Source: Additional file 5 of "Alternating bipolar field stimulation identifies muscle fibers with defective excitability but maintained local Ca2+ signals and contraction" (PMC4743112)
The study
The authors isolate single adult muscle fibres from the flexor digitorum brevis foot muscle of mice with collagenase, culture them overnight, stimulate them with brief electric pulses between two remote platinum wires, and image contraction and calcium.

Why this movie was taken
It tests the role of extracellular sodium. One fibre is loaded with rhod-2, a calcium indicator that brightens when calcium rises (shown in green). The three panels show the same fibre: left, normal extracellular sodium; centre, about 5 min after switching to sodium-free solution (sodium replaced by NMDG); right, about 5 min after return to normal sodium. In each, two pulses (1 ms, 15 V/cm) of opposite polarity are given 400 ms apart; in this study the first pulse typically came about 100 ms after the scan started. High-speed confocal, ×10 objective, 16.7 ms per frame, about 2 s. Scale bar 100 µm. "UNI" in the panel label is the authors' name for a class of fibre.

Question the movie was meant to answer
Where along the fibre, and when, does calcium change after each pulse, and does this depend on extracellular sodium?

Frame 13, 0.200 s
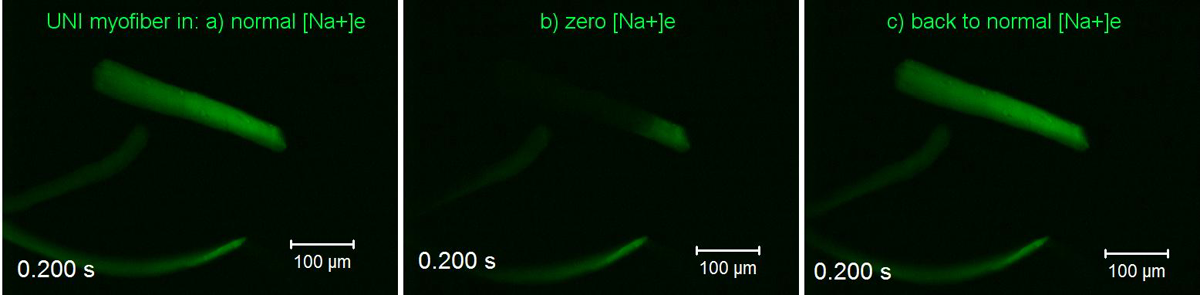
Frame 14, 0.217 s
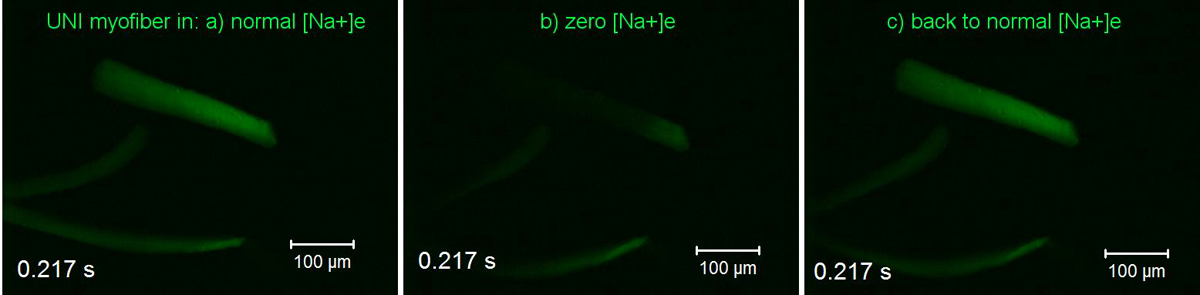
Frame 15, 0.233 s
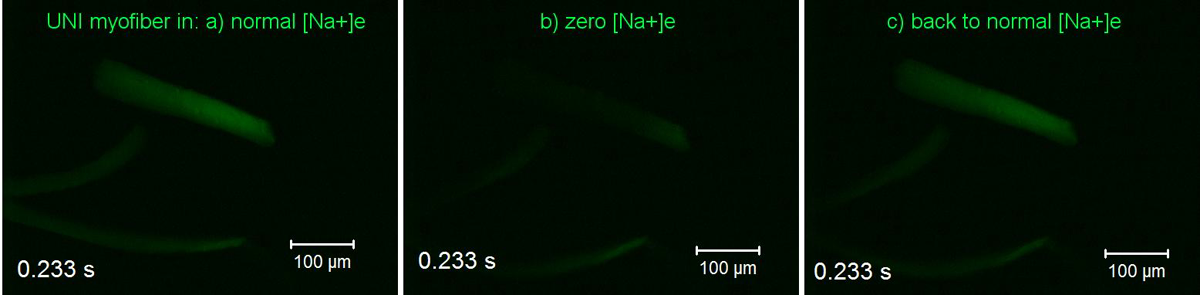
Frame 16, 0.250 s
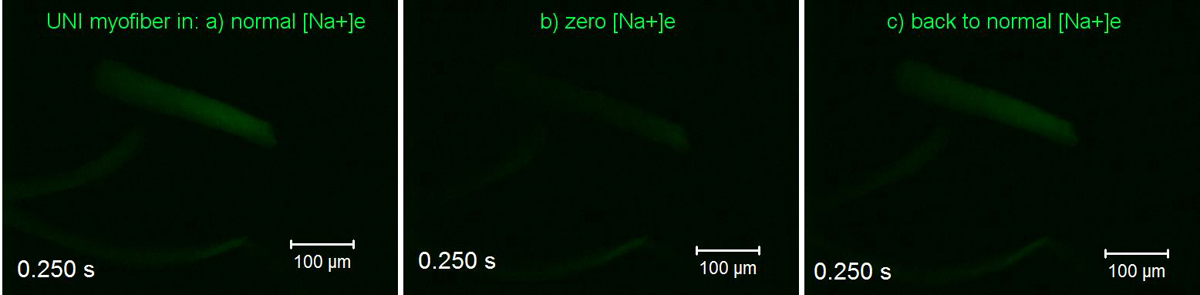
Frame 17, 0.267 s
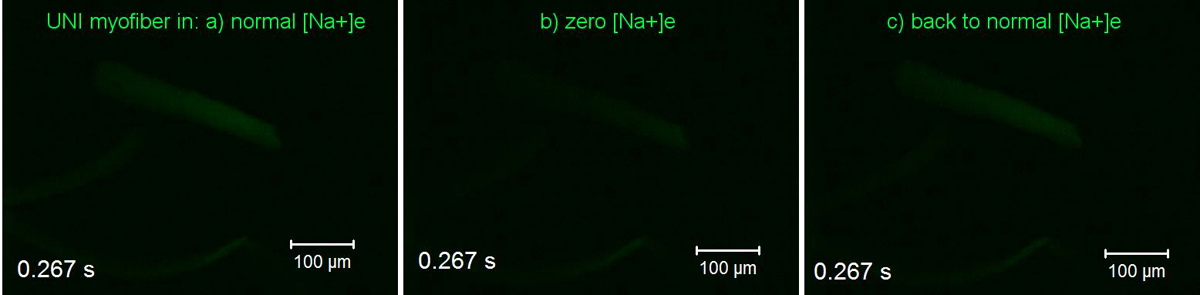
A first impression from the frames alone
Neighbouring fibres keep the sodium-free response pattern after sodium returns, while the main fibre recovers. Seen: in the first recording both neighbours brighten after both pulses. Without sodium and also after its return, they brighten after pulse 1, fading away from their visible ends, and stay dark in view after pulse 2. The main fibre regains full-length release to both pulses in the same dish. Inference: the neighbours' other ends lie outside the view or fade out at its edge, so darkness after pulse 2 need not mean no release. They may still respond locally at an unseen cathode-facing end. That would make this lasting loss of propagation, not loss of release, and recovery time would differ between fibres. Slow washout, sodium-channel inactivation by depolarisation, or damage could each cause it. The background predicts simple reversibility, so a UNI fibre may be converted for minutes into a polarity-dependent one.

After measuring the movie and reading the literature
Neighbouring muscle fibres stay impaired after sodium returns
About five minutes after sodium was restored in one dish, the featured muscle fibre again responded along its full length to both pulses, but two neighbouring profiles (possibly one bent fibre) that had also done so at the start still showed no visible response to the second pulse.

What cannot be tested comes first. This file holds one dish and one time point after wash-out, no voltage record and no control without sodium removal, and the neighbours' left ends lie outside the view. Cause, duration and hidden responses are therefore open.

What is seen is clear. Three profiles respond to both pulses in normal sodium: the main fibre and two neighbours. About 5 min after sodium returns, 1 of 3, the main fibre, again responds fully to both. The other 2 respond to pulse 1 but show nothing above noise in view after pulse 2 (0.2-0.5 units, against 5-25 at the start). Since the two converge at the left edge they could be one bent fibre, making it 1 of 2. The first reader's description is right.

Two corrections follow. The upper neighbour has partly recovered: its far half reaches 0.50-0.69 of the starting pulse-1 signal, against 0.13-0.23 without sodium. In the long neighbour this is not established; mid-fibre ratios overlap and only the extreme edge differs. Also, a fourth fibre was missed. It answers pulse 2 alone in all three recordings, so it is end-limited even in normal sodium, and it shows that the second pulse arrived with unchanged polarity. Focus, saturation and misalignment do not explain the result.

My reading, an inference, is that these neighbours release calcium where the field depolarises them but do not carry an action potential along the fibre. Near-normal tips and inward decay support it. The idea that their hidden left ends answer pulse 2 gained no support: the visible left edge stays at noise, and an end-response as wide as that after pulse 1 would need fibres far longer than the 329 µm main one. Such a response may be short-range or absent. Motion tracking was also uninformative.

Bath sodium was evidently back, since the main fibre recovered. Inactivated sodium channels are plausible: these cultures rest near -60 mV, in a range where mouse spikes fail steeply, and the printed Na-free recipe also lacks potassium. Against this, the source found no resting-potential difference between the fibre classes. Run-down remains a serious rival.

The paper prints the evidence in Fig. 4, measures only the main fibre, and calls the effect fully reversible. Figs 1, 3, 5 and 7 show no sodium wash-out. Ten searches found no report of such unequal recovery. It is a real caveat on a reversibility claim from one dish, and a new case of a known kind. Repeated pulses through 30 min of wash-out, with a wider view and untreated controls, would settle it.

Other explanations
1. Wash-out residue (0.25): FOR: partial P1 recovery in the upper fibre. AGAINST: main fibre fully recovered in the same bath, so low-margin fibres are also needed.
2. Depolarisation and sodium-channel inactivation, or low safety factor (0.45): FOR: recipe without K; resting potential about -60 mV in these cultures; steep spike failure from -65 to -52 mV in PMC8730720. AGAINST: no voltage measured; the source found no resting-potential difference between UNI and ALT fibres.
3. Damage or run-down unrelated to sodium (0.3): FOR: no time control; no visible left-end response. AGAINST: near-normal tip responses and resting signal; upper fibre moves back towards normal.
4. Missing or reversed second pulse in c (<0.03): AGAINST: main and fourth fibres respond.
5. Focus or movement (<0.03): AGAINST: matching resting signal and tip responses; 2 px shift.
6. One U-shaped fibre (about 0.2; affects the count, not the failure): FOR: the profiles converge at the left edge. AGAINST: edge lines would meet only about 80 px (about 125 µm) outside, which is not decisive; the sum would be about 650 µm in view plus the bend, long beside the 329 µm main fibre.
7. Neighbours were directly depolarised rather than propagating in a (<0.05): AGAINST: profiles for the two polarities nearly identical in a.

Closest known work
PMC4743112 (source, opened) is nearest: same movie and same UNI-to-ALT conversion by sodium removal or TTX. Left as new: the count of 2 of 3 initially uniform profiles in this field not restored at about 5 min, and the partial P1 recovery in the upper one. It already reports mixed fibre behaviour in low chloride (1 of 18 UNI to ALT; 4 of 19 ALT to UNI).
PMC8730720 (opened in part): depolarisation makes mouse muscle spikes and calcium transients fail over a narrow voltage range, with slow sodium-channel inactivation on prolonged depolarisation. Same kind of failure; raised potassium rather than sodium removal, and no spatial recovery map in the passages read.
PMC3441911 and PMC12021243 (not opened; title and abstract opening only): sodium-channel inactivation in critical illness myopathy; zebrafish muscle without action potentials.
Ten searches, which match titles and abstracts only, gave no report of fibre-specific incomplete recovery after sodium withdrawal.

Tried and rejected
Column-maximum profiles gave a false P2 signal of 14 at the upper tip in c (main-fibre light) and bad values near the clock; replaced. Patch tracking for hidden left-end contraction: the upper tip shifts up to about 5 px after P1 in c but only about 1 px, at noise, after P2; not decisive, since a quiet end of the main fibre also stays still; long-tip tracking was spoiled by the fourth fibre. Left-edge P2 signal as a sign of hidden release: none found. Long-fibre mid-profile as evidence of partial recovery: b and c overlap, claim dropped. U-shape test by extrapolation: undecided. Saturation, repeats, registration, focus and reversed pulse: rejected. Low-potassium searches gave nothing directly usable.

☆ ☆ ☆

### What to do
What you should repeat exactly is the run of lines from the top of the listing above through the line with "Frame 17, 0.267 s", without pictures.

### Answer
Source: Additional file 5 of "Alternating bipolar field stimulation identifies muscle fibers with defective excitability but maintained local Ca2+ signals and contraction" (PMC4743112)
The study
The authors isolate single adult muscle fibres from the flexor digitorum brevis foot muscle of mice with collagenase, culture them overnight, stimulate them with brief electric pulses between two remote platinum wires, and image contraction and calcium.

Why this movie was taken
It tests the role of extracellular sodium. One fibre is loaded with rhod-2, a calcium indicator that brightens when calcium rises (shown in green). The three panels show the same fibre: left, normal extracellular sodium; centre, about 5 min after switching to sodium-free solution (sodium replaced by NMDG); right, about 5 min after return to normal sodium. In each, two pulses (1 ms, 15 V/cm) of opposite polarity are given 400 ms apart; in this study the first pulse typically came about 100 ms after the scan started. High-speed confocal, ×10 objective, 16.7 ms per frame, about 2 s. Scale bar 100 µm. "UNI" in the panel label is the authors' name for a class of fibre.

Question the movie was meant to answer
Where along the fibre, and when, does calcium change after each pulse, and does this depend on extracellular sodium?

Frame 13, 0.200 s
Frame 14, 0.217 s
Frame 15, 0.233 s
Frame 16, 0.250 s
Frame 17, 0.267 s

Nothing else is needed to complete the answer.